Over the past 5 months my crew and I have been remodeling a historical home built in 1926, located in south Florida. This house in particular is a two-story balloon framed home. The home had tons of rotted Dade County pine and since we fully gutted the home that required us to repair studs as needed – which was complete necessary for the condition the structure was in.
This home does not have any sheathing. It is basically wire lath nailed directly to the studs, some sort of paper (looks like newspaper) not tar paper and then plaster/stucco applied over top. The product is extremely durable and where new arched windows are to be installed, we had to reframe the openings with proper headers and studs to bring it up to code. Instead of gutting the exterior walls – since we aren’t allowed to remove per historic board. The architect directed us to counter sink tampons to reattach the old stucco to the new studs. It worked like a charm, but my only issue now is – I’m unsure of how to go about flashing the windows without having to add sheathing because that will leave us with patchy proud looking stucco compared to the rest of the home. Without re-stuccoing the entire house.

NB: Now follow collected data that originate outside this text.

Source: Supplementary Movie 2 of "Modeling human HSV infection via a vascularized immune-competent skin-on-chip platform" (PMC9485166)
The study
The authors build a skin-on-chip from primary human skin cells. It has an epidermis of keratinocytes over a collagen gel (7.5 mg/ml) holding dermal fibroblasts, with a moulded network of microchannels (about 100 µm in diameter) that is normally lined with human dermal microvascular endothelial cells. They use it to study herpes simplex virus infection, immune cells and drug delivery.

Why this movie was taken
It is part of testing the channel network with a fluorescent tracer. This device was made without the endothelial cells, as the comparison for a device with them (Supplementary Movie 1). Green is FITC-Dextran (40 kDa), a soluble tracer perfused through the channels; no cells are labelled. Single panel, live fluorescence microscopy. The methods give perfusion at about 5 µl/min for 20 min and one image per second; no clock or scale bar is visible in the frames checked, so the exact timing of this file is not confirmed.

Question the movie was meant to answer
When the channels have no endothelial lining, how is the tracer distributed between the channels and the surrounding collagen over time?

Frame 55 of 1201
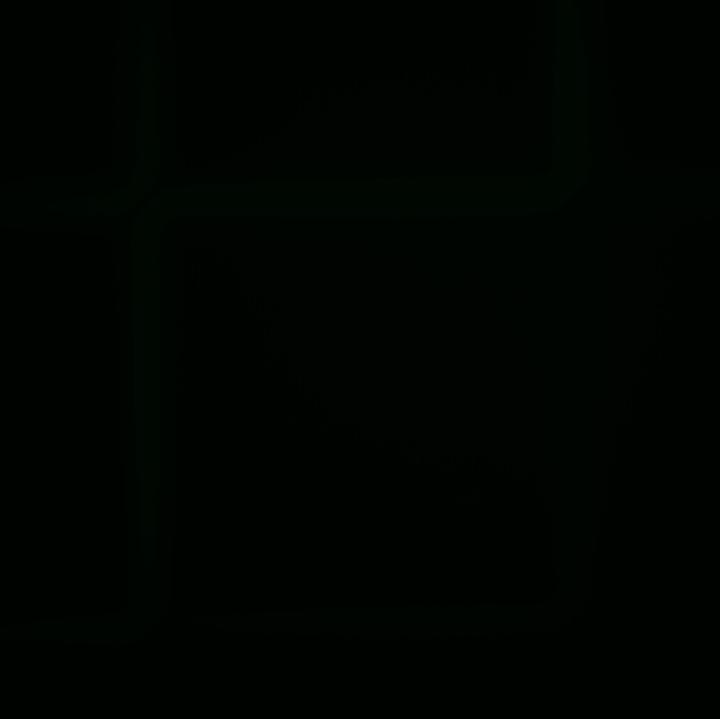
The system is the dermal half of a skin-on-chip: a dense collagen gel moulded around a grid of microchannels that stand in for dermal capillaries. In skin, endothelial cells line such vessels, and their junctions and glycocalyx restrict how fast macromolecules cross the wall. Here that lining is absent, so only the porous collagen separates the lumen from the interstitium, and any cells in the gel are unlabelled. The 40 kDa FITC-dextran, a few nanometres across, should be small enough to enter collagen pores by diffusion and pressure-driven seepage. The experiment asks how quickly it does so.

Dextran has only just arrived: three frames ago the channels were empty, and the tracer is still so dilute that only strong brightening reveals it. Perfusion carries it in fast but unevenly. One connected route, down one channel, around a corner, along the upper cross-channel and around the next crossing, is already filled, while the arms beyond the lower cross-channel are empty. Along that lower channel the tracer thins to a point short of the next crossing, so flow probably runs diagonally across the grid, away from the first-filled corner. At one crossing a thin dark line separates two tracer-bearing streams, probably laminar flows that turn without mixing.

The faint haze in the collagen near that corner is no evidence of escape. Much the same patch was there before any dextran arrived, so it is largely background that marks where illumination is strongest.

My only thought was to cut back the stucco to the next king or jack stud @ the window openings, tapcon existing stucco to the stud (per architect direction), add 2 layers of felt paper to the exposed studs, flash entire perimeter of window with some sort of weatherproof flashing tape and then apply wire lath, corner beads and stucco accordingly.
the product used in 1920 on this particular house is: national Pittsburg steel fabric.
This is basically a cry out for help and guidance/pointers on this repair. I will attach photos to this thread to better explain my rambling rant.